___ DATASET ENTRIES

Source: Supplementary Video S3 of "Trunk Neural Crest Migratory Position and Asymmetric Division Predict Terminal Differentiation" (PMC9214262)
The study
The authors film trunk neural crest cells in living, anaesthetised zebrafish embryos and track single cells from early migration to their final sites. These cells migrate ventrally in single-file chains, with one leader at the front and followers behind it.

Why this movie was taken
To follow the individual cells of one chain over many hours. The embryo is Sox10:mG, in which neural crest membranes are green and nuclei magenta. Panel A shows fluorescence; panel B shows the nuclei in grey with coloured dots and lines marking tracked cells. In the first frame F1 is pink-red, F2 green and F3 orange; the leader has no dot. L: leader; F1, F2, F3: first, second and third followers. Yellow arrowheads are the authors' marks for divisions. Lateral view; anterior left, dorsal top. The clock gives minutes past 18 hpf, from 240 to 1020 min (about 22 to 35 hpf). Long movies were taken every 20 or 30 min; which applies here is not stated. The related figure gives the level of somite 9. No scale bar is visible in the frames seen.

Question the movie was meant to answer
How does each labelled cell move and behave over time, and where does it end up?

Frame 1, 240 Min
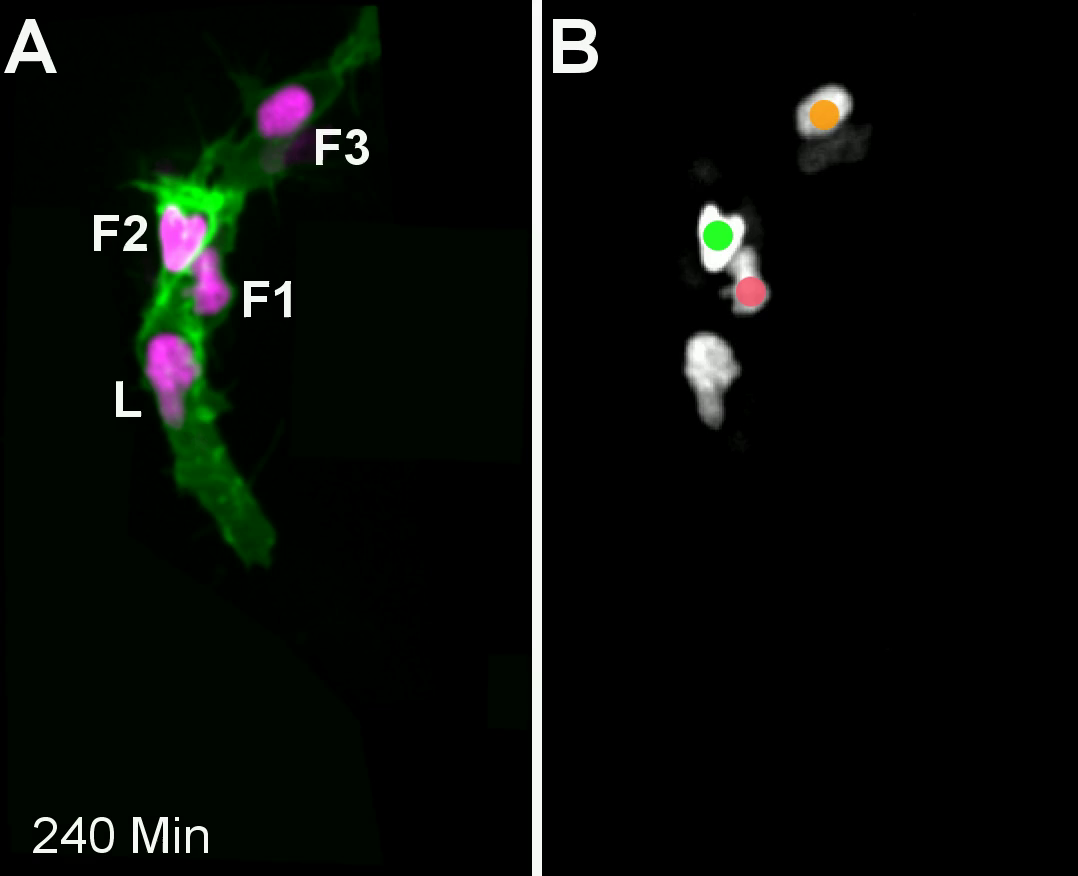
Trunk neural crest cells leave the dorsal neural tube and, at this level, crawl ventrally between the somite and the neural tube and notochord. Other work shows that leaders are typically larger, faster and more persistent in direction, that followers need contact with their neighbours and often change places (PMC4893160), and that Notch signalling helps assign these roles (PMC9129880). The crest gives rise to sensory and sympathetic neurons, glia and pigment cells. Following each nucleus and its membrane will test whether a cell's place in the chain is kept, when it divides, and whether that place relates to where its progeny settle.

At about 22 hpf the chain is already assembled and polarised. The leader extends one broad process ventrally, well ahead of its nucleus, and no labelled cell lies in front of it. Its nucleus tapers toward that process, probably because it is being drawn or squeezed forward. F1 and F2 are packed behind it, with F1's nucleus lying obliquely ventral and posterior to F2's and touching it, so the file holds but is already crowded. F1's narrow, bent nucleus suggests confinement. F2's compact, bright nucleus might be deformed or condensing before mitosis, which one frame cannot settle. F3 lags dorsally, but membrane processes bridge the gap to F2, consistent with contact. A dim nucleus beside F3 is untracked.

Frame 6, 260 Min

______

- **DIRECTIONS FOR THIS TASK**:
All the data above is to be transcribed exactly, with no pictures included.

- **RESPONSE AREA**:
Source: Supplementary Video S3 of "Trunk Neural Crest Migratory Position and Asymmetric Division Predict Terminal Differentiation" (PMC9214262)
The study
The authors film trunk neural crest cells in living, anaesthetised zebrafish embryos and track single cells from early migration to their final sites. These cells migrate ventrally in single-file chains, with one leader at the front and followers behind it.

Why this movie was taken
To follow the individual cells of one chain over many hours. The embryo is Sox10:mG, in which neural crest membranes are green and nuclei magenta. Panel A shows fluorescence; panel B shows the nuclei in grey with coloured dots and lines marking tracked cells. In the first frame F1 is pink-red, F2 green and F3 orange; the leader has no dot. L: leader; F1, F2, F3: first, second and third followers. Yellow arrowheads are the authors' marks for divisions. Lateral view; anterior left, dorsal top. The clock gives minutes past 18 hpf, from 240 to 1020 min (about 22 to 35 hpf). Long movies were taken every 20 or 30 min; which applies here is not stated. The related figure gives the level of somite 9. No scale bar is visible in the frames seen.

Question the movie was meant to answer
How does each labelled cell move and behave over time, and where does it end up?

Frame 1, 240 Min
Trunk neural crest cells leave the dorsal neural tube and, at this level, crawl ventrally between the somite and the neural tube and notochord. Other work shows that leaders are typically larger, faster and more persistent in direction, that followers need contact with their neighbours and often change places (PMC4893160), and that Notch signalling helps assign these roles (PMC9129880). The crest gives rise to sensory and sympathetic neurons, glia and pigment cells. Following each nucleus and its membrane will test whether a cell's place in the chain is kept, when it divides, and whether that place relates to where its progeny settle.

At about 22 hpf the chain is already assembled and polarised. The leader extends one broad process ventrally, well ahead of its nucleus, and no labelled cell lies in front of it. Its nucleus tapers toward that process, probably because it is being drawn or squeezed forward. F1 and F2 are packed behind it, with F1's nucleus lying obliquely ventral and posterior to F2's and touching it, so the file holds but is already crowded. F1's narrow, bent nucleus suggests confinement. F2's compact, bright nucleus might be deformed or condensing before mitosis, which one frame cannot settle. F3 lags dorsally, but membrane processes bridge the gap to F2, consistent with contact. A dim nucleus beside F3 is untracked.

Frame 6, 260 Min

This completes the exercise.